Again, if you are not putting yourself or children in danger this is probably the best approach

This part is CRITICAL. Do not do anything that could tip him off to your plan. Do not make any phone calls or e-mails to attorneys, shelters, social service agencies, banks, etc. that you would not normally make from your home or cell phone. Go to a public place and use a pay phone. Be adamant that the attorney not call you at home–they are sensitive to this and should comply. Do not discuss your plan with anyone before you go. Any information you collect about your finances, etc. should be kept in a very private place or mailed to your mom. Do not start hoarding $ or altering your spending. Make plans for summer activities for the kids as your normally would. Maintain your routine as if nothing has changed. The most dangerous time in an abusive relationship is when the victim tries to leave. I know you are under tremendous stress but please use every ounce of caution you can. I will remember you in a daily prayer to St. Michael the Archangel–a source of great protection.
[/quote]

Man! You know too much! But I second everything you say here.


#15

I left my husband but my son was older and able to take care of himself after school, etc. Before I did this I went to a counselor for several sessions. My ex was emotionally but not physically abusive. You should go see a lawyer. You may be able to stay in the home with your children and your husband may be forced to leave. I don’t know exactly what this would entail legally.


#16

God be with you. I don’t have advice, I just wanted to let you know that I’ll pray for you and your children.


#17

You may want to have a police officer there when you move out or ask him to move out just for your own safety.

Be strong.


#18

Lots of gratutitous advice here for someone who makes a few simple statements about her husband’s “controlling behaviour”. He doesn’t want his youngest in child care. Well, that’s a fair enough standard to aspire to. The inference is that the older kids were never in child care. Why the sudden need for the youngest one to go into care? Are there financial problems? The OP states she is afraid of her husband, but she details no history of physical abuse. I get the feeling that there is more going on in this relationship than meets the eye. So, excuse me if I appear somewhat cynical, but there are other kids involved and what is their relationship with their father like? I ask, because taking them away from their father is a very serious thing and too many women do it as a shield behind which they conceal their own discontent and selfishness.

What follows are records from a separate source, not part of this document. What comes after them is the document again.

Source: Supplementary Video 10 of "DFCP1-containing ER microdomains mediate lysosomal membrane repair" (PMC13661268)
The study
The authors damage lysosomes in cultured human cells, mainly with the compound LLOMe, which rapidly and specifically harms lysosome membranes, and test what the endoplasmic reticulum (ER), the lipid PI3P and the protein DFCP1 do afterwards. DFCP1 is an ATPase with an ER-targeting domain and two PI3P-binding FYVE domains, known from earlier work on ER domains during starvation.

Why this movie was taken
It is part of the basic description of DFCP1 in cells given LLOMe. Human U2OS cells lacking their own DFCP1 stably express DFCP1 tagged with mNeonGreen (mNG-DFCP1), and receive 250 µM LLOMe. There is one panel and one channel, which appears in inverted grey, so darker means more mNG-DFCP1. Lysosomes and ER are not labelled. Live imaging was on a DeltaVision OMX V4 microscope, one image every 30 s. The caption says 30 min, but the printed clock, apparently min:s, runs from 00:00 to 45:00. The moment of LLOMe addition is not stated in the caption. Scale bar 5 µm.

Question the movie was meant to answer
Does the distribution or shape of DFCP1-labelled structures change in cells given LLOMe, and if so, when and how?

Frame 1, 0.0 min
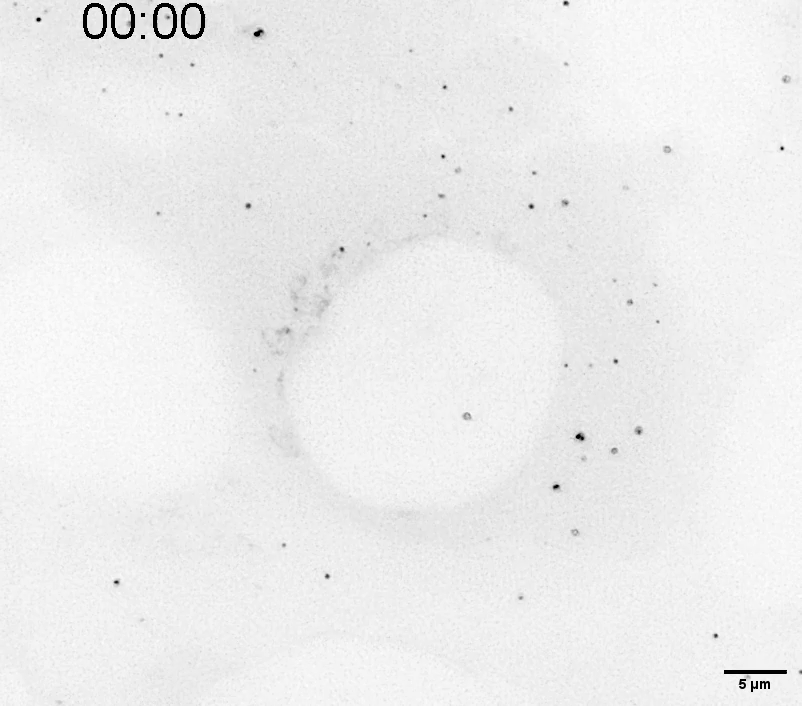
DFCP1 sits at rest in this U2OS cell as a mostly dispersed pool with a modest set of small membrane-bound sites. mNG-DFCP1 forms a faint haze through the cytoplasm, is largely excluded from the nucleus, and gathers weakly on a tangle of membranes along one side of the nuclear envelope. That tangle is probably Golgi or perinuclear ER, since DFCP1 is known from other work to visit both.

DFCP1 also marks scattered dots and a few hollow rings roughly half a micrometre across. The rings suggest that it coats the surface of something round, although a dot lying slightly out of focus can look the same. Lipid droplets, which DFCP1 is known to bind (PMC9881219), and small PI3P-positive ER domains (omegasomes) are both candidates, and this single channel cannot separate them. The ring within the nuclear outline probably lies above or below the nucleus.

During starvation, the ER-targeting domain and FYVE domains together place DFCP1 where ER meets PI3P, which marks sites of autophagosome formation (PMC10329651). LLOMe enters lysosomes, where cathepsin C polymerises it into membrane-damaging chains. The experiment asks whether that injury redirects DFCP1 to new sites or reshapes the structures it labels. Nothing here suggests widespread recruitment yet, although the time of LLOMe addition is unstated, so I treat this as a starting state rather than a proven untreated one.

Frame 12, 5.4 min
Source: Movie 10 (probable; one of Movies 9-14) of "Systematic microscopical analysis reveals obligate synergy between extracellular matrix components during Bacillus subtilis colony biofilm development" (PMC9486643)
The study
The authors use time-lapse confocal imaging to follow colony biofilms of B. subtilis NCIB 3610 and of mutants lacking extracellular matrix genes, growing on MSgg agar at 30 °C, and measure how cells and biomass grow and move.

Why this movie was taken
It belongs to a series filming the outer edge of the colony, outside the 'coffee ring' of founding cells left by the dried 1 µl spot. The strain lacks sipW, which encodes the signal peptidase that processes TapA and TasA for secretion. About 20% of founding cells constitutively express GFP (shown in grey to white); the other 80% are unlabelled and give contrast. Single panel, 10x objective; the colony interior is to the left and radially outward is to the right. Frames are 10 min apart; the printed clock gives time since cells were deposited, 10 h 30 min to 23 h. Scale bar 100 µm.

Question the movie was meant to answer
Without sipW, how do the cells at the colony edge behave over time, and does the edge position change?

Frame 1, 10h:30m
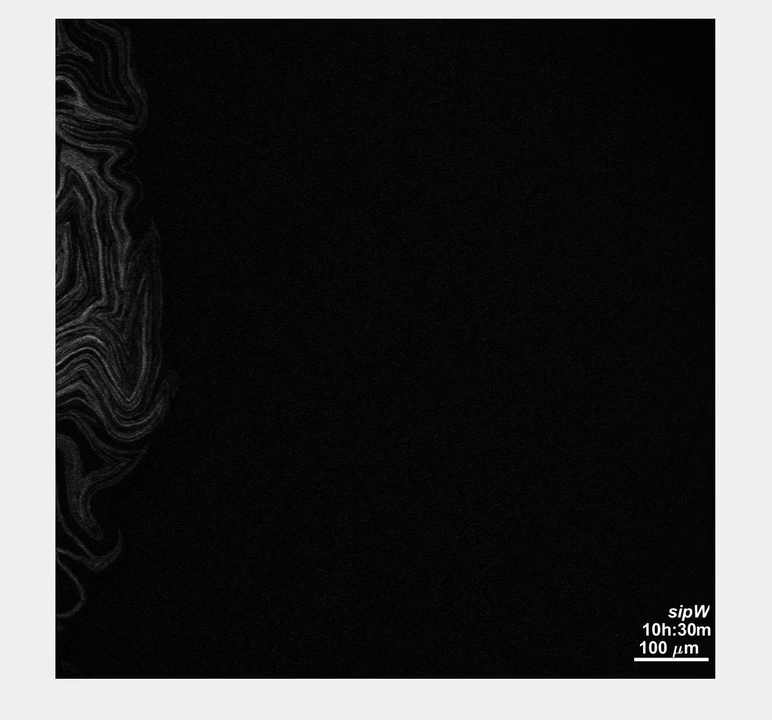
The colony edge is expanding as a sheet of rod-shaped cells that grow and divide end to end without separating, so each lineage becomes a long chain. In *B. subtilis* biofilms, chaining cells repress motility and autolysin genes, and matrix producers secrete exopolysaccharide and TasA fibres. SipW processes TasA and its partner TapA for export. This mutant should therefore lack normal TasA fibres but can still make exopolysaccharide and, in principle, chains. The experiment probes whether such cells keep order at the edge and keep pushing it outward over the agar.

At 10 h 30 min the chains are intact and bundled: GFP-expressing lineages run as continuous, nearly parallel strands, separated by dark lanes probably filled with unlabelled lineages. The strands bend into hairpins and nested zigzags, as expected if chains elongate along their length while neighbours and agar friction resist, so that they buckle. Along much of the rim the strands run parallel to the edge or loop back, so the front is lobed, made of chain flanks and folds rather than free tips. It reaches at most about 160 µm into the field; unlabelled cells could lie slightly beyond. TasA fibre export is thus not needed for this early chained, folded architecture.

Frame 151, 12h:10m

So easy to destroy. Much harder to nurture.


#19

Um this thread is over 4 years old. Dulcissima has already had a declaration of nullity from this relationship I believe. By the way someone doesn’t have to hit you to make you afraid of them.


#20

rayne, thanks for pointing this out to me. I hadn’t taken notice of the dates at all. My apologies to all. :blush:

You are correct that someone doesn’t have to hit you to make them afraid of you. However, my point is that it is sometimes too easy to go around offering advice when we don’t have all the facts and so that advice can be gratuitous. Enough said. Hopefully this will fade away and not cause anyone any grief.